Segment Start: Data records
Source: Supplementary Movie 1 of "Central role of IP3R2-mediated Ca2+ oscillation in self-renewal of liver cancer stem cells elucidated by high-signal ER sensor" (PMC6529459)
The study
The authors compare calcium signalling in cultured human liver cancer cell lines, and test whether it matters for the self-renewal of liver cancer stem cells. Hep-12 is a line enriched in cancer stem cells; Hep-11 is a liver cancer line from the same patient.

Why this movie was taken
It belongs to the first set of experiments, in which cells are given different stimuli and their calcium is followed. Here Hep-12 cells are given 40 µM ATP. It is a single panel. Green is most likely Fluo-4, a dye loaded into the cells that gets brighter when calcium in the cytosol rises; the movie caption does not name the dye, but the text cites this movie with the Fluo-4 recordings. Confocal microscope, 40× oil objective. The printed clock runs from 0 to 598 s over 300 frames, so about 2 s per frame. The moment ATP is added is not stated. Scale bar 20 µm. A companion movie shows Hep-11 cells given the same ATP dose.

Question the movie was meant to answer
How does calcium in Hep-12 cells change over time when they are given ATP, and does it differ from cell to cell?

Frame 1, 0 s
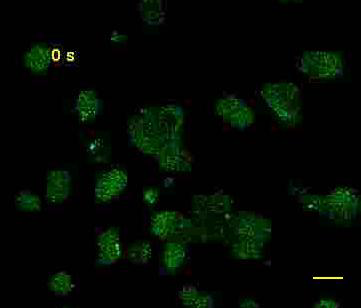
Hep-12 cells, a liver cancer line enriched in stem-like cells, keep cytosolic calcium very low by pumping it into the endoplasmic reticulum (ER) and out across the plasma membrane. Extracellular ATP can break that balance. In other cells, including hepatocytes, it binds P2Y receptors, which act through Gq and phospholipase C to make IP3, and IP3 opens calcium channels in the ER; P2X channels and store-operated channels can add entry from outside. Because calcium both promotes and later inhibits IP3 receptor opening, while pumps refill the store, a constant dose can produce one transient or repeated spikes. Giving 40 µM ATP tests which pattern each Hep-12 cell produces, and whether the cells agree.

The cells are probably at rest now: Fluo-4 is dim to moderate in nearly all of them, and none stands out with a cell-wide flare, although one frame cannot show whether ATP is already present. They lie singly or in small clusters, some compact and others broadly spread. The spread cells are dimmest, which need not mean less calcium, since Fluo-4 brightness also depends on dye loading and cell thickness. A few bright specks are probably dye trapped in organelles or debris. Each cell is therefore best compared with its own baseline.

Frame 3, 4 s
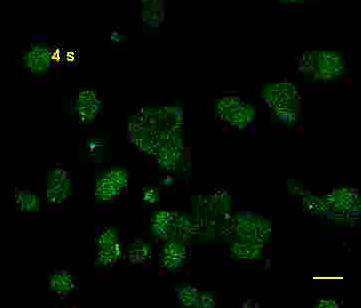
The Hep-12 cells hold their resting calcium over these 4 s: no cell's Fluo-4 signal rises as a whole above its own starting level. The fine grain inside each cell reshuffles from frame to frame without building or spreading, so it is compression noise rather than local calcium puffs. Leak of calcium into the cytosol and its removal by pumps are therefore probably still in balance.

This fits cells that have not yet met ATP, but it does not prove it. In other cells, the P2Y–IP3 route often needs several seconds before the ER releases enough calcium to see, whereas P2X channels open within milliseconds, so a strong P2X response would probably already show if ATP had arrived. Four seconds is also too short to rule out slow spontaneous spiking, but it begins the baseline for each cell.

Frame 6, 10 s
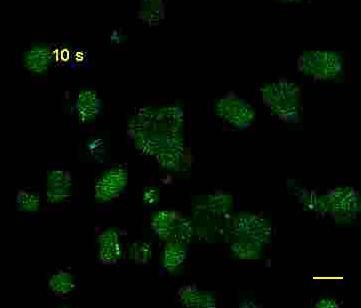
The Hep-12 cells stay at resting calcium through 10 s: in each cell, compact or spread, Fluo-4 wavers around its own starting level, and no rise is sustained from one frame to the next or crosses a whole cell. Calcium leak and pumping therefore probably still balance.

The longer quiet stretch says slightly more than the first 4 s did. If 40 µM ATP had been in the dish from the start, at least some cells would probably have begun releasing ER calcium by now, since P2Y responses in many other cells appear within about 10 s. ATP has more likely not reached the cells yet, though slow mixing or weak receptor coupling would look the same. No cell has fired spontaneously either, but spikes spaced tens of seconds or minutes apart could still be missed.

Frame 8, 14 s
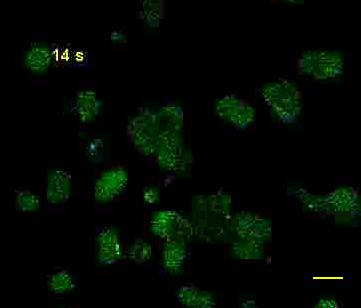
The Hep-12 cells are still at resting calcium at 14 s: no cell's Fluo-4 signal climbs as a whole, and the small changes in the oval cell and in the cluster below it are no larger than the flicker between neighbouring frames. Release and entry of calcium have not visibly outrun the pumps, so ATP has probably not yet reached the cells or not yet triggered a response.

What the longer baseline adds is that the differences between cells hold steady. The compact oval cell and the brightest member of the cluster stay brightest, while the broadly spread cell nearby stays dim. Had the bright cells been caught partway through a brief calcium spike, they would probably have started to fade by now. Their brightness more likely reflects thickness, dye loading or a steadily higher resting calcium, which a single-wavelength dye such as Fluo-4 cannot separate.

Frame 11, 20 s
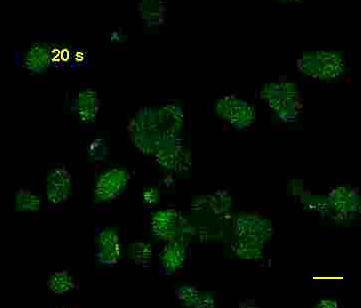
The Hep-12 cells still hold resting calcium at 20 s, with no sign that ATP has opened a release or entry pathway. Fluo-4 in the compact oval cell and in the brightest cell of the cluster dips and recovers without a trend. The lower member of that cluster looks slightly brighter now, but it was dimmer at 16 s, so this is within its flicker and is not yet a response.

Neighbouring cells also show no ordered spread of signal. In other epithelial cells, a disturbed cell can release its own ATP and raise calcium in the cells around it, or pass IP3 to them through gap junctions. Nothing like that is visible here, even where cells touch, so there has been no obvious handling-induced wave in these 20 s. If ATP is added later, each cell's response can be judged against this quiet stretch, although slow or rare spontaneous spikes remain possible.

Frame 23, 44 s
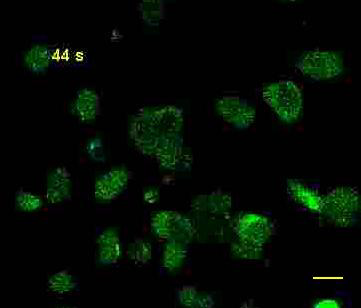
Several Hep-12 cells have begun releasing or admitting calcium faster than their pumps remove it, probably because ATP has now reached them. Between 40 and 44 s, Fluo-4 jumps in a slender, formerly almost invisible cell, in a cell at the lower edge of the field, and in the upper part of the broad cell beside the cluster; a small cell at the far left and a cell in the upper right rise more modestly. The responders are scattered, with quiet cells between them, which fits a stimulus arriving through the medium better than a wave passed from neighbour to neighbour. P2Y–IP3 release is the likely route, but P2X entry is not excluded.

One cell had already flared alone at 28 s, dimmed markedly by 32 s and was near baseline by 44 s. It was either an early responder or a spontaneous spiker; its quick decay shows effective calcium clearance. Most other cells, including the compact oval one, remain at rest, so sensitivity or delay already differs between cells.

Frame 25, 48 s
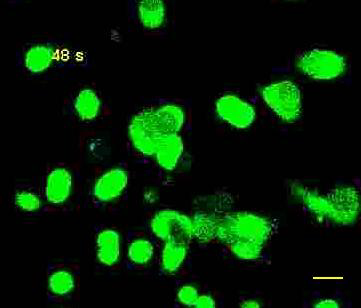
Nearly every Hep-12 cell now floods its cytosol with calcium, so ATP has almost certainly arrived and its receptors are widely shared. Most cells, including the compact oval one, flare by 46 s. The remaining quiet ones, such as the far upper-left cell and the pair at the lower edge, jump by 48 s. This all-or-none rise suits IP3 receptors, where released calcium promotes further release, though P2X entry could add to it. Late cells lie among early ones without a front, so their delays probably reflect local ATP arrival or differing receptor coupling. The 44 s differences were therefore mostly delay, not failure to respond.

In the angular upper-right cell, Fluo-4 brightens at 46 s as a crescent with a thin rim around a dark round interior, and the interior fills 2 s later. The interior could be a nucleus filling through its pores, or a second rounded cell that responds slightly later; without a nuclear marker these frames cannot tell them apart. A few faint, small or thin bodies barely respond; some may be debris, dying cells or late responders. Many cells saturate the detector, so peak heights cannot be compared.

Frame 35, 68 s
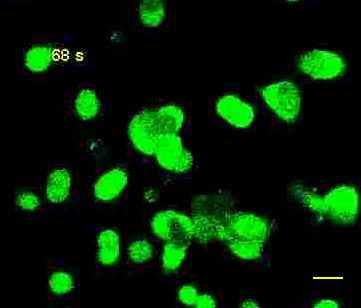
Most Hep-12 cells hold calcium well above rest for at least 20 s after the ATP surge, so release or entry still keeps pace with the pumps; saturated Fluo-4 could hide a partial decline. The faint cell on the lower side of the central cluster jumps between 48 and 50 s, so it was a late responder, not one of the non-responders I described. At the right, the round cell also fills by 50 s. The slender cell beside it, among the first to rise, loses signal in its thin outer end by 50 s but keeps its main part bright at 68 s.

Many separate cells now take a first dip together. Several at the lower left, the far upper-left cell and the two-lobed cell sink to a low near 58 s and jump back within about 2 s, by 60 s; some are dimmer again at 68 s. The left half of the oval cell at the upper right rises between 54 and 56 s while the others fall, which argues against a field-wide focus or brightness change. These look like first oscillations, with IP3 receptors closing and reopening, and their shared timing probably comes from the nearly simultaneous surge. The swings need to repeat before that reading is secure.

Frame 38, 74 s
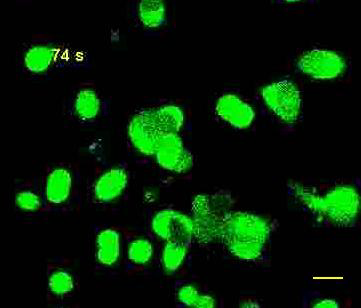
Some Hep-12 cells are now probably cycling their calcium rather than holding a plateau. In three separate cells at the lower left (the small one, the upright oval and the round one near the lower cluster), Fluo-4 stays reduced through 70 s, then jumps cell-wide by 72 s and holds at 74 s. Following the rebound at about 60 s, this second rise about 12 s later strengthens the oscillation reading, as expected if IP3 receptors reopen after brief inhibition. Their near-synchrony without contact is probably inherited from the surge, which started them within about 2 s of each other; a shared disturbance such as flow or focus is less likely, since many other cells do not change.

Beside the lower cluster, a compact body at the edge of the faint spread area flares between 68 and 70 s and is clearly fading by 74 s, so its calcium clears within seconds. It did not rise in the surge at 44–50 s, so this is its first visible response, more than 20 s after its neighbours. Slow receptor coupling, or a weaker stimulus reaching it, could explain the delay.

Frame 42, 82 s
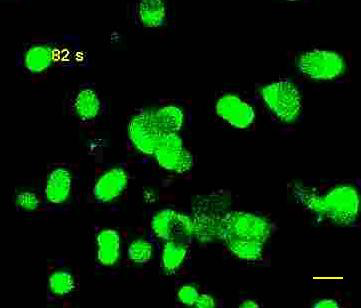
Some Hep-12 cells are now repeating calcium spikes, each increasingly on its own timing, which supports independent oscillators. The three lower-left cells that jumped together by 72 s are drifting apart: the upright oval falls fastest and is already refiring by 82 s, the round cell is only levelling off, and the small cell is still losing Fluo-4 signal. A rise within about 2 s followed by a slower fall fits regenerative IP3-receptor release, then receptor closure while pumps return calcium to the ER and out of the cell.

The two-lobed cell next to the round one dips slightly at 78 s but is bright throughout by 82 s, while its round neighbour stays reduced. At the lower edge, a dim cell jumps between 76 and 80 s, its fourth rise at intervals of roughly 10–12 s. These opposite changes make a shared flow or focus disturbance unlikely as the main cause.

The compact body beside the spread cell is down to about a fifth of its flare by 76 s and at its resting level by 80 s, confirming rapid clearance. Many other cells stay bright, either on a sustained plateau or with swings hidden by saturation.

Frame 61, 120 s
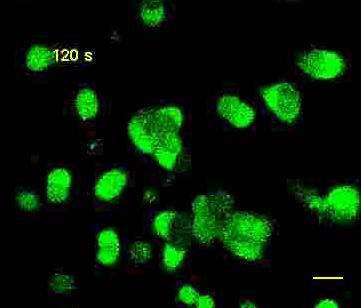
Some Hep-12 cells are now in sustained calcium oscillations, each with its own phase, while others settle. The lower-left round cell is bright through 102 s, drops by 104 s, refires cell-wide between 110 and 112 s and is dim again by 118–120 s. The upright oval cell reaches low points near 102 and 112 s, and is low at 112 s just as the round cell is high, so flow or focus cannot explain both. Repeats of roughly 10–12 s fit IP3 receptors cycling between opening and inhibition while pumps clear calcium; ER refilling, perhaps helped by store-operated entry, would keep the spikes going.

Beside the lower cluster, the lower left of the faint spread area brightens around 110 s and again by 120 s. The compact body above it fires at 88 s and again at 120–122 s but not at 110 s, so these are probably two cells. Within the cluster, the arc beside the dark interior falls to background by about 100 s while the crescent next to it stays bright, so one has left its plateau and the other has not.

Other cells are damping: the central cluster's late responder makes weaker rises up to 102 s and then falls close to background, and several plateau cells are moderately dimmer. Receptor desensitisation or store depletion is likely, though bleaching could contribute to the slow decline.

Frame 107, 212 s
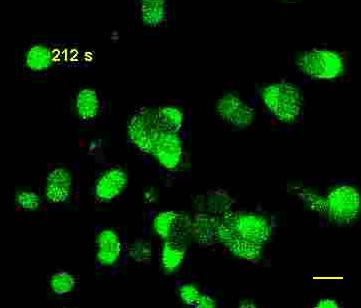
Many Hep-12 cells still oscillate at 212 s, nearly three minutes after the surge, each with its own rhythm. The upright oval cell fires around 190 and 202 s, roughly every 12 s. The round cell nearest the lower-left corner and the large round cell at the right peak near 190 s and again by 208 s, about 18 s apart. The round cell beside the two-lobed one runs at a similar 16–18 s but out of step, firing at 184 and 202 s. Cells given the same dose therefore keep different intervals and phases, as is also known in HEK293 cells [PMC12373179]; different receptor numbers, IP3 levels or refilling rates could set them.

Near the angular upper-right cell, one lobe of a two-lobed body flares by 202 s while the other stays dim, so these are probably two touching cells that do not share spikes.

The repeated bright peaks argue against complete desensitisation or store exhaustion in the oscillating cells; store-operated entry probably helps refill the ER. The lower left of the faint spread area also still cycles about every 10 s and is only in a trough at 212 s. Others, including the tilted oval cell, stay high with at most small ripples.

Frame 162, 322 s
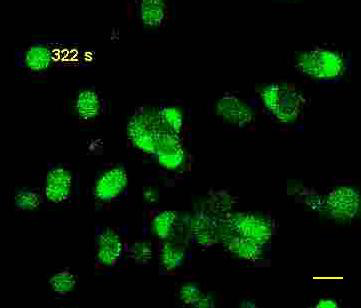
More than four minutes after the surge, many Hep-12 cells still fire calcium spikes, but now return close to their own low level between them, so pumps clear calcium effectively and the stores still refill. The lower-left corner cell stays dim through 314 s, fires cell-wide by 316 s and is dim again by about 322 s. The round cell beside the two-lobed one is fading from its spike at 304 s, long before the upper lobe of that neighbour peaks at 316 s, and again one lobe of the pair beside the angular cell flares alone (308–312 s), so timing remains private to each cell.

The angular cell's round interior flashes at 306–308 s and is dark by 316 s, yet the crescent around it stays steadily bright. A nucleus should follow its own cytosol, so the interior is more likely a separate, oscillating cell lying against a cell that holds a plateau.

In the lower cluster at 312 s, an arc and a thin rim light together around the dark interior and fade together by 320 s, so these are probably one cell with a large vacuole or poorly loaded nucleus. The body below it starts rising at the same time but peaks later, at 316 s, so it is probably a neighbour. The upright oval now swings little, whereas the tilted oval still holds a plateau.

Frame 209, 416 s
Segment End: Data records
◆ What you have to do
The lines from the first of the entries through the line holding "Why this movie was taken" are to be restated word for word, and no others.

◆ Exercise answer
Source: Supplementary Movie 1 of "Central role of IP3R2-mediated Ca2+ oscillation in self-renewal of liver cancer stem cells elucidated by high-signal ER sensor" (PMC6529459)
The study
The authors compare calcium signalling in cultured human liver cancer cell lines, and test whether it matters for the self-renewal of liver cancer stem cells. Hep-12 is a line enriched in cancer stem cells; Hep-11 is a liver cancer line from the same patient.

Why this movie was taken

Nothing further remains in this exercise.